A study of more than 27,000 people of different ethnic origins revealed 24 new genetic markers that predispose for systemic lupus erythematosus, the most common type of lupus. People with more of the predisposing genetic markers are more likely to develop the autoimmune disease, the study found.
In collaboration with Genetech, the international team of researchers published the results in the article, “Transancestral mapping and genetic load in systemic lupus erythematosus,” which appeared in the journal Nature Communications this month.
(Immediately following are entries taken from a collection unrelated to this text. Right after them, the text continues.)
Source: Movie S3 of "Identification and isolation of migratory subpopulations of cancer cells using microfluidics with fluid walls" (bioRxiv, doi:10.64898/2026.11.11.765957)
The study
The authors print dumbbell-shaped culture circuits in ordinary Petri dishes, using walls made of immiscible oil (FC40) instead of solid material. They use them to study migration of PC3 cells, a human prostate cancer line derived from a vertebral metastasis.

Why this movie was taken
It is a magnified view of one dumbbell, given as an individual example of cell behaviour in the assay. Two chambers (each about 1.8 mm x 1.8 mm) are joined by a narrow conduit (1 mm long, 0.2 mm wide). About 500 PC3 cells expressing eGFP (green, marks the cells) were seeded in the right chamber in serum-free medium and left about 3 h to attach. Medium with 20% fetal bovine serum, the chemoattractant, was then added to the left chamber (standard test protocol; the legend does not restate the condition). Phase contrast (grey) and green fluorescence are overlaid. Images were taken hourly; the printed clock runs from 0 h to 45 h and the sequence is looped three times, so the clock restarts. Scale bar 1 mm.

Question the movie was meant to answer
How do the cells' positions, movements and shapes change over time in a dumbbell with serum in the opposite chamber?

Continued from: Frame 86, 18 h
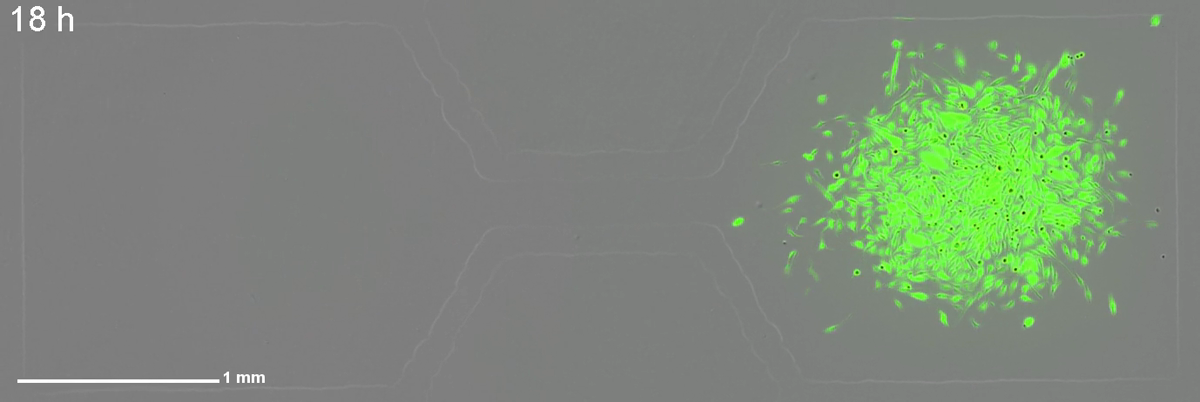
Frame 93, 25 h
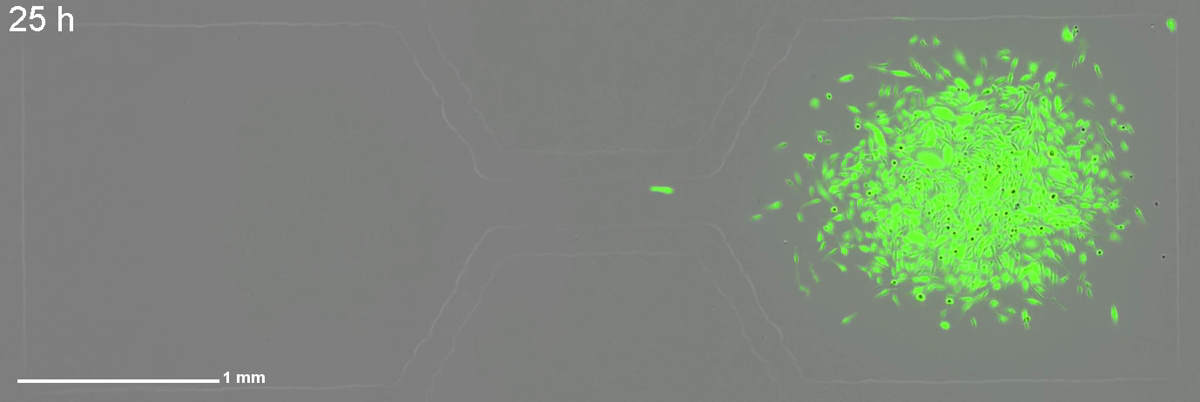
This is a replay of 18–25 h, and it shows the scout PC3 cell polarising along its own path before it aligns with the conduit. It enters as a compact body and by 21 h stretches obliquely, in the direction it is crossing the channel. By 24–25 h it swings round to lie along the conduit, apparently before reaching the opposite wall. I earlier offered confinement as a possible cause of the stretching. Elongation oblique to the walls suggests instead that an internal front–rear axis formed first, with walls or the gradient probably steering it later.

Near the conduit-facing rim, a cell round at 18–19 h becomes a touching pair at 20 h and flattens by 21 h, good evidence of completed mitosis. By contrast, a second broad cell appears beside a large flat one by 21 h without that neighbour rounding, so spreading or uncovering is likelier than division. The rim still scatters on several sides.

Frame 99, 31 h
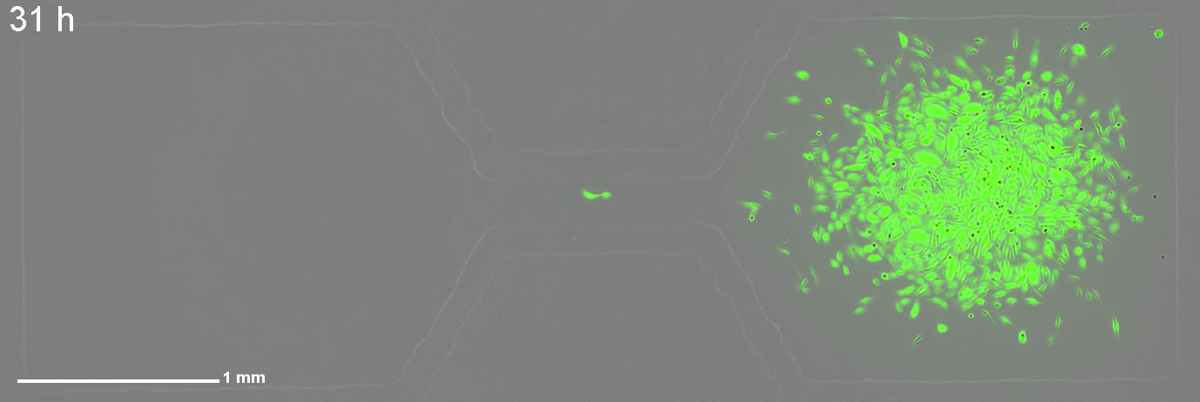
This replay of 25–31 h shows how the scout PC3 cell crawls: its rear advances fairly steadily at about 40–70 µm/h, while its front is the unstable end. The front extends until 28 h, drawing the body out to nearly 0.2 mm. By 29 h it has pulled back roughly 60 µm while the rear keeps coming, halving the cell's length, and then the front re-extends past its old position. A rear that fails to detach would have held the body back instead, so collapse of a weakly attached protrusion fits best, perhaps through myosin contraction along the whole cell. A new front forming on the same side suggests that polarity outlasts the protrusion, through internal memory or the serum gradient.

At the mouth, the follower edges forward until about 28 h, then slips back beside other cells, so its front does not recover in the same way. Two dark bodies near the far end wall barely move, which gives no sign of bulk flow there.

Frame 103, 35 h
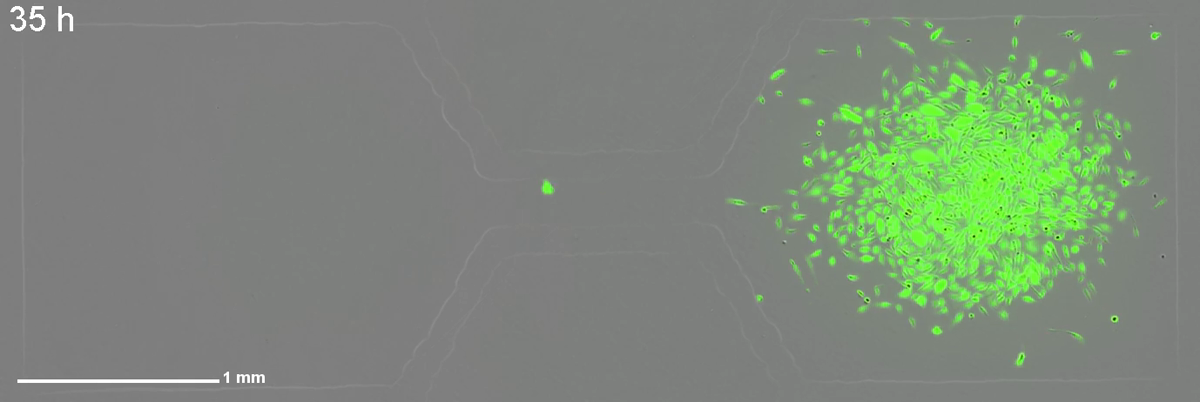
This replay of 31–35 h shows the scout PC3 cell crawling fast but steering poorly. After turning obliquely by 32 h, it holds roughly 110–130 µm/h along its path. It nears one conduit wall at 33 h, then between 34 and 35 h crosses almost directly to the other: progress toward serum drops while total movement does not. Motility and direction therefore separate in this cell. Protrusion probably stays active while the front is repositioned, perhaps after wall contact or because the gradient steers only weakly.

At the mouth, the follower makes only about 15–20 µm/h despite its thin, extended body, so elongation alone does not predict speed.

Near the conduit-facing rim, a large spindle cell draws in its ends gradually from 33 to 35 h. It may be the cell that later rounds; such slow shortening alone does not distinguish mitosis from adhesion loss.

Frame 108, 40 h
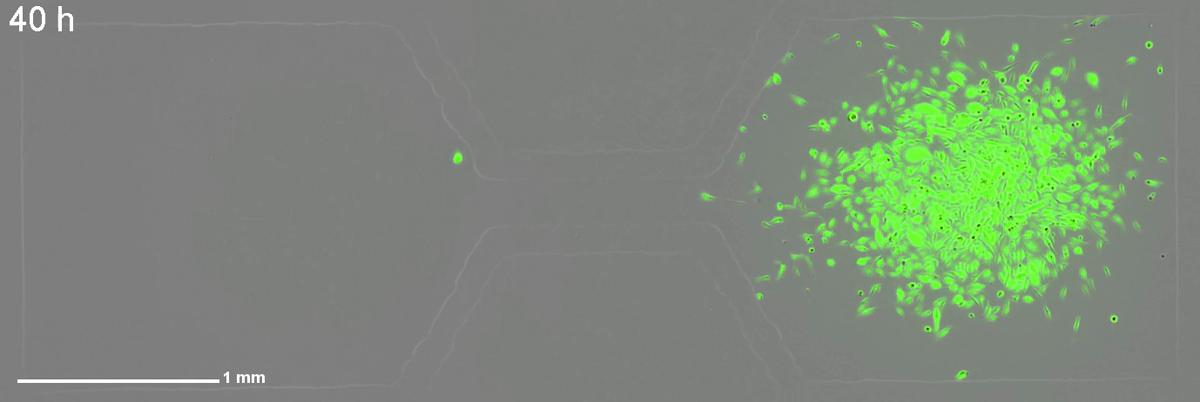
This is a replay of 35–40 h, and it suggests that the scout PC3 cell began its exit turn before it reached the serum chamber. The sideways crossing at 35 h is undone at once: the cell veers back to mid-conduit by 36 h, then curves obliquely toward the near wall, rounds the exit corner at 38–39 h and turns more sharply beside the slanted wall. It keeps roughly 90–115 µm/h throughout, so its motor machinery stays active while its front is repeatedly re-aimed. I earlier linked the turn to a shallower gradient outside; a wandering front, later guided by the corner, now fits as well.

The follower pauses for an hour or two, then enters the mouth at about a third of that speed. A long-bodied rim cell creeps outward, away from the conduit.

The large spindle cell stays extended to 37 h, then collapses to a sphere within an hour and is still round at 40 h. Such abrupt rounding suits mitosis or sudden detachment.

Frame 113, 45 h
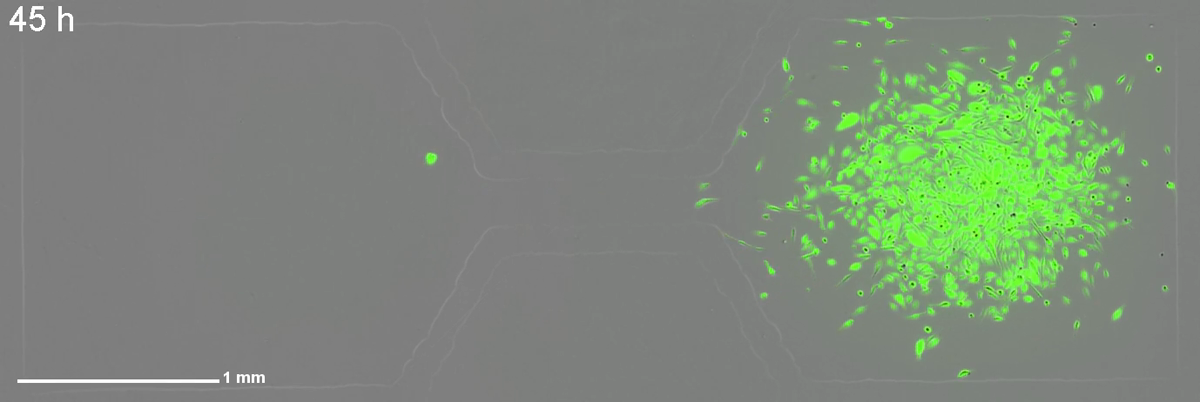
This is a replay of 40–45 h, and it follows the large spindle cell near the conduit-facing rim through recovery: round at 40 h, it becomes lobed at 41 h with two or more dark masses inside, and respreads by 42 h as one broad cell that stays flat and single to 45 h. I had kept death or detachment open. Death is now unlikely, and three to four hours of rounding with no visible daughters suggests mitosis without completed cytokinesis, or loss and recovery of adhesion. The lobing could be a cleavage attempt or surface blebbing; nothing here marks the chromosomes. Failed division is one way the colony's very large, possibly polyploid cells could arise, although a daughter hidden among neighbours cannot be excluded.

The scout lengthens along the slanted wall at 41 h, then along its new heading into the chamber by 42 h. It therefore re-forms its front within an hour before slowing and rounding.

At the mouth, the follower backs up while another cell comes in beside it. Along the opposite wall, a cell draws out into a very thin strand, probably because its rear stays anchored.

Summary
PC3 cells crawl as weakly attached individuals, probably by actin-driven protrusion and myosin-driven retraction. Growth and death alter their numbers, and serum diffusing through the conduit could bias their direction. From 0 to 10 h the compact colony loosens on all sides while many cells round and some divide. From 13 h one scout crawls persistently, reaching the conduit mouth at 18 h and leaving into the serum chamber at about 38 h. It covers about 0.57 mm between 25 and 35 h, with a frequently re-aimed front, then slows and rounds by 45 h. Followers hesitate at the mouth until 45 h. Four cells then occupy the conduit by 56 h, where two newer arrivals overtake the first follower at nearly 60 µm/h, the scout's own pace there. Meanwhile the scout wanders across the front of the exit. By 66 h the leading conduit cell nears the exit, the first follower has slipped back, and the scout has re-entered the chamber. From about 45 h the colony changes most: its core thins, rounded cells more than double and stay round longer, and dark bodies accumulate. Later loops repeat the same experiment.

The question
The movie answers the descriptive question clearly for positions and partly for movements and shapes, because hourly images blur cell identities and short events. The colony's centre does not shift, but after 25 h its rim extends farther toward the conduit than away from it, by about 0.13 mm at 56 h. A small minority enters the conduit: one cell at 25–35 h and a file by 56 h. Migrating cells switch between elongated and compact shapes, and cells round and respread throughout. The movie does not establish chemotaxis. Only the scout has crossed by 66 h, it wanders afterwards, and other cells move persistently away from serum. Five sister dumbbells selected for a migrating cell also send a few cells into the conduit or beyond, but their rims are not consistently biased. Dispersal, wall guidance and chemotaxis all remain possible without a no-serum control.

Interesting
First, the scout keeps crawling after it loses direction: it crosses, rounds, moves across the exit by 56 h and turns again. Speed and steering may be controlled separately, with steering failing in near-uniform serum. The path is clear, but the cause is a guess. Imaging a fluorescent tracer with tracked cells, or equalising serum, would test it.

Second, a large spindle cell rounds at 38 h, becomes lobed at 41 h and respreads by 42 h as one broad cell. Cytokinesis failure could generate the large, possibly polyploid cells. Confidence is low to moderate, because detachment or a hidden daughter is possible. A histone reporter with images every few minutes would decide.

Third, the scout never visibly divides from 13 to 66 h, and by about 30 h its total eGFP signal is roughly three times that of a typical isolated rim cell, so its brightness is not just compactness. Pioneers may be a distinct subpopulation. In other work, enlarged, non-dividing PC3 cells induced by cisplatin moved more directly than their parents and, unlike them, responded directionally to a 0–20% serum gradient; such cells also occur at low numbers in untreated cultures [PMC10338627]. Confidence is low: it is one cell, its DNA content is unknown, and dimmer, smaller cells later match its early conduit speed. Many dumbbells, DNA-content sorting, and re-testing recovered crossers would show whether the trait is stable.

Researchers looked at the genomes of 27,574 people in three ethnic categories: European, African American, and Hispanic Amerindian ancestry. They used a Genentech technology called the Immunochip, a system to identify the sequence of DNA regions that code for proteins of the immune system and can identify genetic markers (gene mutations and other kinds of genetic variations) associated with auto-immune diseases.
This is one of the largest studies of its kind to look at predisposing markers for systemic lupus erythematosus in African American and Hispanic Amerindian populations, where the chronic inflammatory disease is two to three times more common in women than it is in the European ancestry population.
In the African American group, researchers analyzed DNA from 2,970 cases of systemic lupus erythematosus and 2,452 controls. The study also included DNA from 6,748 cases of the autoimmune disease and 11,516 controls in the European ancestry group, and 1,872 cases of the disease and 2,016 controls in the Hispanic Amerindian group.
The results came up with 58 genetic markers that contribute to the heritability of systemic lupus erythematosus, 24 of which were previously unidentified. Among the genetic markers, nine were specifically related to causing the disease in the African American population, while 16 others were associated with it specifically in the Hispanic Amerindian population.
Some of the markers were associated with systemic lupus erythematosus (SLE) in all of the ethnicities studied, and also with other autoimmune diseases.
“SLE has a strong genetic contribution to risk with ancestry-dependent and ancestry-independent contributions. SLE risk has shared and independent genetic contributions relative to other autoimmune diseases,” the researchers noted.
“Comparing results across the three ancestries identifies both ancestry-dependent and ancestry-independent contributions to SLE risk. Our results are consistent with the unique and complex histories of the populations sampled, and collectively help clarify the genetic architecture and ethnic disparities in SLE,” the study concluded.